ACTIVITY: Reproduce the lines of the listing exactly, beginning at the top, until the line with "It is part of" has been reproduced too.

○ ○ ○ ○ ○ ○ ○

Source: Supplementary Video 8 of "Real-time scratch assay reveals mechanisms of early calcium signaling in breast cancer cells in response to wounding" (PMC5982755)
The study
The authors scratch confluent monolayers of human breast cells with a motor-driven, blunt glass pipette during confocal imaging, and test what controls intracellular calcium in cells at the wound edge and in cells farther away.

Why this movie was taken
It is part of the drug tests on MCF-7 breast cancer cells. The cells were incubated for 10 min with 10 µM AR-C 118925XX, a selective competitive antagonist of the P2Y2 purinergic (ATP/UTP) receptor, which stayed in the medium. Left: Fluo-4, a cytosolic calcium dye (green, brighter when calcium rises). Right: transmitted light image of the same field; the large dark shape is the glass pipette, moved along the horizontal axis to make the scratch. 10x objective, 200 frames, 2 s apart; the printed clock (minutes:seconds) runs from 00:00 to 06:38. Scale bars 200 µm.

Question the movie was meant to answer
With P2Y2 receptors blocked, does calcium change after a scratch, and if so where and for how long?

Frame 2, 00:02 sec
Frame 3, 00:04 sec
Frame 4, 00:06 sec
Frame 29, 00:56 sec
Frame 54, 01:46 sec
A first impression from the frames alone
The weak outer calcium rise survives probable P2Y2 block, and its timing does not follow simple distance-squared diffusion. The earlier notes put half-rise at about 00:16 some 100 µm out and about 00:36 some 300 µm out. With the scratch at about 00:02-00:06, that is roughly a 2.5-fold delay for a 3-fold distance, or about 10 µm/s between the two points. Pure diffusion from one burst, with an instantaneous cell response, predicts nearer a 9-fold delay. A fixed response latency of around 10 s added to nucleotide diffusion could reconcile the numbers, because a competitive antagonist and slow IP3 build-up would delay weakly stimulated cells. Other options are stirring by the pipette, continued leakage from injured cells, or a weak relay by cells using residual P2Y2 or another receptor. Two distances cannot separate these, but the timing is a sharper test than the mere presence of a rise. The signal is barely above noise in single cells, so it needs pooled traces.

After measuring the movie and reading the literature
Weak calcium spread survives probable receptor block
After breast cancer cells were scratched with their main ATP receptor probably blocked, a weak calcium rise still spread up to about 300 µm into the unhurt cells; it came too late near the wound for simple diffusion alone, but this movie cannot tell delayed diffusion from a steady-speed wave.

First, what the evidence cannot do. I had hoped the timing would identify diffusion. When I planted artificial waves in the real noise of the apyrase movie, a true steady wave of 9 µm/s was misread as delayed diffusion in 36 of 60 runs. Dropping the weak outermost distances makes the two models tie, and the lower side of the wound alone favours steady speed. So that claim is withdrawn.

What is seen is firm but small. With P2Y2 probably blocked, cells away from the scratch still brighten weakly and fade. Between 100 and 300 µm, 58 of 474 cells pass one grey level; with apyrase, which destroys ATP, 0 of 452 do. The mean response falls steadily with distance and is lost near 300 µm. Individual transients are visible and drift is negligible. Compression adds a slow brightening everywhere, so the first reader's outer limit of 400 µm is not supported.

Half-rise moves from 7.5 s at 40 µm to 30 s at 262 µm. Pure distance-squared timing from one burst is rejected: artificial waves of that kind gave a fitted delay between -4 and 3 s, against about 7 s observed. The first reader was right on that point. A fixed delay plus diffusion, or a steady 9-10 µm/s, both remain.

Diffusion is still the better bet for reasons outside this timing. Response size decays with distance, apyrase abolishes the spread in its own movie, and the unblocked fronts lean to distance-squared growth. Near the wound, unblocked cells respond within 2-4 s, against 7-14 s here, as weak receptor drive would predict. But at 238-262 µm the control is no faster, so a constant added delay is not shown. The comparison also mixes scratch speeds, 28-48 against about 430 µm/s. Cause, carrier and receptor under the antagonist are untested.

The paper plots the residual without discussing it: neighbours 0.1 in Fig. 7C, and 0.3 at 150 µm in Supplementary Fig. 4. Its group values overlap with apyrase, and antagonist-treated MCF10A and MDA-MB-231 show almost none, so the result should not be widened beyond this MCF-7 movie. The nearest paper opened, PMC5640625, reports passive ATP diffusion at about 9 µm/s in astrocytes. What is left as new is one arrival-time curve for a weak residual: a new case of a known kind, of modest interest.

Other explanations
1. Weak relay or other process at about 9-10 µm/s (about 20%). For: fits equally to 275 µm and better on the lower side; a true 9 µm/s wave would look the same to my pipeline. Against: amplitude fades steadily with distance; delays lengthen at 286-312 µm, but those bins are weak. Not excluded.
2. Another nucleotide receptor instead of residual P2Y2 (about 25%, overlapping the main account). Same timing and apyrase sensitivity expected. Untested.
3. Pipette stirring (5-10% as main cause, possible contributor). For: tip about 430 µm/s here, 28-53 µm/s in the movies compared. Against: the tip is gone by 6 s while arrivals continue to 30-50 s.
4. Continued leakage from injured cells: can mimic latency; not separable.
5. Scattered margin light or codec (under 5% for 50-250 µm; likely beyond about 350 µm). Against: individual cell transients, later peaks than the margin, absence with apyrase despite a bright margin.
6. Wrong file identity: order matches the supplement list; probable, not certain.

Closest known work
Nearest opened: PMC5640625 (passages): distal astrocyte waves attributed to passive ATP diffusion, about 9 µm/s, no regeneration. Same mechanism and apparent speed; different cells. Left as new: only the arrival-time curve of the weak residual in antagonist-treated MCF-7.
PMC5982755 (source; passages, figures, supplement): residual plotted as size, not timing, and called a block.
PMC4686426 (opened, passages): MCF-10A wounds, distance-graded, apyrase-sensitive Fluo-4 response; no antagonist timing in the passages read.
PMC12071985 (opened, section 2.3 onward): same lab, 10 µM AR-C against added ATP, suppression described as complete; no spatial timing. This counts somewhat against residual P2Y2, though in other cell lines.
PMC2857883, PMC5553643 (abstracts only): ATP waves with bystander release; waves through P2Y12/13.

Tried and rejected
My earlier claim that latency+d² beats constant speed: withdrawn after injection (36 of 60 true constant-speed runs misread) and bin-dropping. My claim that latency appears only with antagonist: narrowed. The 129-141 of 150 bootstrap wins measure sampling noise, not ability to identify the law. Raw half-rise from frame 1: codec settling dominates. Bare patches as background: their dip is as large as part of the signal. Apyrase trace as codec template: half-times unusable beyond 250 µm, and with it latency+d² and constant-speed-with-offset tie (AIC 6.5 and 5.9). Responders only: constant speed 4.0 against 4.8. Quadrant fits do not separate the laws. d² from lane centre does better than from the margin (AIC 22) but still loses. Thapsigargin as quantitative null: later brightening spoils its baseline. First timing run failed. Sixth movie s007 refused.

○ ○ ○ ○ ○ ○ ○

ANSWER AREA:
Source: Supplementary Video 8 of "Real-time scratch assay reveals mechanisms of early calcium signaling in breast cancer cells in response to wounding" (PMC5982755)
The study
The authors scratch confluent monolayers of human breast cells with a motor-driven, blunt glass pipette during confocal imaging, and test what controls intracellular calcium in cells at the wound edge and in cells farther away.

Why this movie was taken
It is part of the drug tests on MCF-7 breast cancer cells. The cells were incubated for 10 min with 10 µM AR-C 118925XX, a selective competitive antagonist of the P2Y2 purinergic (ATP/UTP) receptor, which stayed in the medium. Left: Fluo-4, a cytosolic calcium dye (green, brighter when calcium rises). Right: transmitted light image of the same field; the large dark shape is the glass pipette, moved along the horizontal axis to make the scratch. 10x objective, 200 frames, 2 s apart; the printed clock (minutes:seconds) runs from 00:00 to 06:38. Scale bars 200 µm.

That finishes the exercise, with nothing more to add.